-- YOUR ASSIGNMENT --
The entries below need to be transcribed verbatim.

Stored data entries:
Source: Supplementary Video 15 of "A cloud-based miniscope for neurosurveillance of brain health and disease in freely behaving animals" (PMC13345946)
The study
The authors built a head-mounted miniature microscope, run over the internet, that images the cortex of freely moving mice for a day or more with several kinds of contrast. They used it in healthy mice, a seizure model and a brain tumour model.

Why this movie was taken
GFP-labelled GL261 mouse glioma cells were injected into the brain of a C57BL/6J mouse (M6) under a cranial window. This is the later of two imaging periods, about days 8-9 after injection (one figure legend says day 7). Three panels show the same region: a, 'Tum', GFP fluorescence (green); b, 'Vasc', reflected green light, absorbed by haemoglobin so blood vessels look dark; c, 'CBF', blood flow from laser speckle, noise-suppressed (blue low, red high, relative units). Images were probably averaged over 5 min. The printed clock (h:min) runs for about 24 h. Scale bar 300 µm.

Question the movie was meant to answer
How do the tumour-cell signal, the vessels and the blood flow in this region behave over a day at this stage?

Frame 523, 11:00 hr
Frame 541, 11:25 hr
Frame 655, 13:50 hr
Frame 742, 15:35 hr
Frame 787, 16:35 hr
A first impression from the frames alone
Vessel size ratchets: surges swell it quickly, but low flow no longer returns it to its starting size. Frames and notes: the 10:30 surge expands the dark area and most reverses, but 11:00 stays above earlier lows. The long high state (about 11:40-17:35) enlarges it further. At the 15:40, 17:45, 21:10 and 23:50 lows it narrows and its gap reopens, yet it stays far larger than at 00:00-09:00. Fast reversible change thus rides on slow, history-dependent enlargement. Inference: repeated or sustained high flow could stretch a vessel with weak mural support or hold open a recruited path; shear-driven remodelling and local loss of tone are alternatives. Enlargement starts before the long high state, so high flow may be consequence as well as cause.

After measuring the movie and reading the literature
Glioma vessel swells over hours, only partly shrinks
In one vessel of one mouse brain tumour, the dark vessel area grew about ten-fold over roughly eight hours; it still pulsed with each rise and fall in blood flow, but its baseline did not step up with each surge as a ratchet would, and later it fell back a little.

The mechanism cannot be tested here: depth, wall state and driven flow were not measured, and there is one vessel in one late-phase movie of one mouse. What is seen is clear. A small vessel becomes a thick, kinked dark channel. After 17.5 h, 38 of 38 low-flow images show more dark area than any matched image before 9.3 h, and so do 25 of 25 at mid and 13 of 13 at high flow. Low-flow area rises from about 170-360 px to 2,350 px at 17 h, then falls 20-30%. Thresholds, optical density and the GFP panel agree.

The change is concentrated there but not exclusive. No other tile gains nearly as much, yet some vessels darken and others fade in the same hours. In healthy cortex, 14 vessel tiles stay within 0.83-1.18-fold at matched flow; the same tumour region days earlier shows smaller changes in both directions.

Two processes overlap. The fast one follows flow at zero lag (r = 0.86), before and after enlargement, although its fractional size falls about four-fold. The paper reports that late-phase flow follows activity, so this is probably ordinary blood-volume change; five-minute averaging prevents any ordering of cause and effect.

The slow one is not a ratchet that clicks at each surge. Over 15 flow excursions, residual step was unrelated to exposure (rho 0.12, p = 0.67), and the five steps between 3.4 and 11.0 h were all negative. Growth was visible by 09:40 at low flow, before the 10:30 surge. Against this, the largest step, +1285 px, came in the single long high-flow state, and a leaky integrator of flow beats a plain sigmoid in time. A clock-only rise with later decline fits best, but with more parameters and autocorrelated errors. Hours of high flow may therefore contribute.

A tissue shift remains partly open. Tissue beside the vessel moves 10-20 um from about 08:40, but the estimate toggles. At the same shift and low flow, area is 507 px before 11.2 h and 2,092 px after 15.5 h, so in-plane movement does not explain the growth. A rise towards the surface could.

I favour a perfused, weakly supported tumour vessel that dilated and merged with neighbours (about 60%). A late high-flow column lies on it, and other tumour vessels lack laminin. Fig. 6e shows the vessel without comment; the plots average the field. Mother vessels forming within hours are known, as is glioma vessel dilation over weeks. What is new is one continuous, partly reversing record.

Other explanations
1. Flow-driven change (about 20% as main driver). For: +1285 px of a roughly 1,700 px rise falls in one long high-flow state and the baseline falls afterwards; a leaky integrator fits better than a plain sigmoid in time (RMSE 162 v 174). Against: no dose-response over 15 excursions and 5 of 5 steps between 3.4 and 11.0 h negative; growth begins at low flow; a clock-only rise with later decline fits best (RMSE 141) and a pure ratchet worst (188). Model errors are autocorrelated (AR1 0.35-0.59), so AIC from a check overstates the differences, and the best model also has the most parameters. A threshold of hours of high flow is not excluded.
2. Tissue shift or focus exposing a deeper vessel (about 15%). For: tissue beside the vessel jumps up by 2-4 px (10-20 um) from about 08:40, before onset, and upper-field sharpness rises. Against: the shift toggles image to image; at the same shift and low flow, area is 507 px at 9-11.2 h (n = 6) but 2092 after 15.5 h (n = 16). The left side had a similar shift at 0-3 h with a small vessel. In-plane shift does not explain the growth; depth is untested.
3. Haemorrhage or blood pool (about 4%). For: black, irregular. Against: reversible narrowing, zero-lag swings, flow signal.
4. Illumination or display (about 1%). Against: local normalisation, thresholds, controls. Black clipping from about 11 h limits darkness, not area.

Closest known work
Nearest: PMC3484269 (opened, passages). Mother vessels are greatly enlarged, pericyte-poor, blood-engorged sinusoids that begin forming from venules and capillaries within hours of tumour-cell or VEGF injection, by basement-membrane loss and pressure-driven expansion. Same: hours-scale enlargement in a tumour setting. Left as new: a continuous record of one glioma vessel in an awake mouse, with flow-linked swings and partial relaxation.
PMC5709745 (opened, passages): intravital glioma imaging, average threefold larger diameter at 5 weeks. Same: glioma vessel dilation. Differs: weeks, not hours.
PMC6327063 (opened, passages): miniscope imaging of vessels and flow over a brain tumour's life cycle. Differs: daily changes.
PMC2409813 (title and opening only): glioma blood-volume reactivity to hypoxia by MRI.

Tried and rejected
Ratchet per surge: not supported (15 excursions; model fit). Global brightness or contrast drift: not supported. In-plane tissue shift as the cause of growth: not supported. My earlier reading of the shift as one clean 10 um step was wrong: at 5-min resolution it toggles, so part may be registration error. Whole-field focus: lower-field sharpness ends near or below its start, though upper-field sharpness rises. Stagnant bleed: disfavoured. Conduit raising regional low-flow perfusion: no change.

-- FINISHED EXERCISE --
Source: Supplementary Video 15 of "A cloud-based miniscope for neurosurveillance of brain health and disease in freely behaving animals" (PMC13345946)
The study
The authors built a head-mounted miniature microscope, run over the internet, that images the cortex of freely moving mice for a day or more with several kinds of contrast. They used it in healthy mice, a seizure model and a brain tumour model.

Why this movie was taken
GFP-labelled GL261 mouse glioma cells were injected into the brain of a C57BL/6J mouse (M6) under a cranial window. This is the later of two imaging periods, about days 8-9 after injection (one figure legend says day 7). Three panels show the same region: a, 'Tum', GFP fluorescence (green); b, 'Vasc', reflected green light, absorbed by haemoglobin so blood vessels look dark; c, 'CBF', blood flow from laser speckle, noise-suppressed (blue low, red high, relative units). Images were probably averaged over 5 min. The printed clock (h:min) runs for about 24 h. Scale bar 300 µm.

Question the movie was meant to answer
How do the tumour-cell signal, the vessels and the blood flow in this region behave over a day at this stage?

Frame 523, 11:00 hr
Frame 541, 11:25 hr
Frame 655, 13:50 hr
Frame 742, 15:35 hr
Frame 787, 16:35 hr
A first impression from the frames alone
Vessel size ratchets: surges swell it quickly, but low flow no longer returns it to its starting size. Frames and notes: the 10:30 surge expands the dark area and most reverses, but 11:00 stays above earlier lows. The long high state (about 11:40-17:35) enlarges it further. At the 15:40, 17:45, 21:10 and 23:50 lows it narrows and its gap reopens, yet it stays far larger than at 00:00-09:00. Fast reversible change thus rides on slow, history-dependent enlargement. Inference: repeated or sustained high flow could stretch a vessel with weak mural support or hold open a recruited path; shear-driven remodelling and local loss of tone are alternatives. Enlargement starts before the long high state, so high flow may be consequence as well as cause.

After measuring the movie and reading the literature
Glioma vessel swells over hours, only partly shrinks
In one vessel of one mouse brain tumour, the dark vessel area grew about ten-fold over roughly eight hours; it still pulsed with each rise and fall in blood flow, but its baseline did not step up with each surge as a ratchet would, and later it fell back a little.

The mechanism cannot be tested here: depth, wall state and driven flow were not measured, and there is one vessel in one late-phase movie of one mouse. What is seen is clear. A small vessel becomes a thick, kinked dark channel. After 17.5 h, 38 of 38 low-flow images show more dark area than any matched image before 9.3 h, and so do 25 of 25 at mid and 13 of 13 at high flow. Low-flow area rises from about 170-360 px to 2,350 px at 17 h, then falls 20-30%. Thresholds, optical density and the GFP panel agree.

The change is concentrated there but not exclusive. No other tile gains nearly as much, yet some vessels darken and others fade in the same hours. In healthy cortex, 14 vessel tiles stay within 0.83-1.18-fold at matched flow; the same tumour region days earlier shows smaller changes in both directions.

Two processes overlap. The fast one follows flow at zero lag (r = 0.86), before and after enlargement, although its fractional size falls about four-fold. The paper reports that late-phase flow follows activity, so this is probably ordinary blood-volume change; five-minute averaging prevents any ordering of cause and effect.

The slow one is not a ratchet that clicks at each surge. Over 15 flow excursions, residual step was unrelated to exposure (rho 0.12, p = 0.67), and the five steps between 3.4 and 11.0 h were all negative. Growth was visible by 09:40 at low flow, before the 10:30 surge. Against this, the largest step, +1285 px, came in the single long high-flow state, and a leaky integrator of flow beats a plain sigmoid in time. A clock-only rise with later decline fits best, but with more parameters and autocorrelated errors. Hours of high flow may therefore contribute.

A tissue shift remains partly open. Tissue beside the vessel moves 10-20 um from about 08:40, but the estimate toggles. At the same shift and low flow, area is 507 px before 11.2 h and 2,092 px after 15.5 h, so in-plane movement does not explain the growth. A rise towards the surface could.

I favour a perfused, weakly supported tumour vessel that dilated and merged with neighbours (about 60%). A late high-flow column lies on it, and other tumour vessels lack laminin. Fig. 6e shows the vessel without comment; the plots average the field. Mother vessels forming within hours are known, as is glioma vessel dilation over weeks. What is new is one continuous, partly reversing record.

Other explanations
1. Flow-driven change (about 20% as main driver). For: +1285 px of a roughly 1,700 px rise falls in one long high-flow state and the baseline falls afterwards; a leaky integrator fits better than a plain sigmoid in time (RMSE 162 v 174). Against: no dose-response over 15 excursions and 5 of 5 steps between 3.4 and 11.0 h negative; growth begins at low flow; a clock-only rise with later decline fits best (RMSE 141) and a pure ratchet worst (188). Model errors are autocorrelated (AR1 0.35-0.59), so AIC from a check overstates the differences, and the best model also has the most parameters. A threshold of hours of high flow is not excluded.
2. Tissue shift or focus exposing a deeper vessel (about 15%). For: tissue beside the vessel jumps up by 2-4 px (10-20 um) from about 08:40, before onset, and upper-field sharpness rises. Against: the shift toggles image to image; at the same shift and low flow, area is 507 px at 9-11.2 h (n = 6) but 2092 after 15.5 h (n = 16). The left side had a similar shift at 0-3 h with a small vessel. In-plane shift does not explain the growth; depth is untested.
3. Haemorrhage or blood pool (about 4%). For: black, irregular. Against: reversible narrowing, zero-lag swings, flow signal.
4. Illumination or display (about 1%). Against: local normalisation, thresholds, controls. Black clipping from about 11 h limits darkness, not area.

Closest known work
Nearest: PMC3484269 (opened, passages). Mother vessels are greatly enlarged, pericyte-poor, blood-engorged sinusoids that begin forming from venules and capillaries within hours of tumour-cell or VEGF injection, by basement-membrane loss and pressure-driven expansion. Same: hours-scale enlargement in a tumour setting. Left as new: a continuous record of one glioma vessel in an awake mouse, with flow-linked swings and partial relaxation.
PMC5709745 (opened, passages): intravital glioma imaging, average threefold larger diameter at 5 weeks. Same: glioma vessel dilation. Differs: weeks, not hours.
PMC6327063 (opened, passages): miniscope imaging of vessels and flow over a brain tumour's life cycle. Differs: daily changes.
PMC2409813 (title and opening only): glioma blood-volume reactivity to hypoxia by MRI.

Tried and rejected
Ratchet per surge: not supported (15 excursions; model fit). Global brightness or contrast drift: not supported. In-plane tissue shift as the cause of growth: not supported. My earlier reading of the shift as one clean 10 um step was wrong: at 5-min resolution it toggles, so part may be registration error. Whole-field focus: lower-field sharpness ends near or below its start, though upper-field sharpness rises. Stagnant bleed: disfavoured. Conduit raising regional low-flow perfusion: no change.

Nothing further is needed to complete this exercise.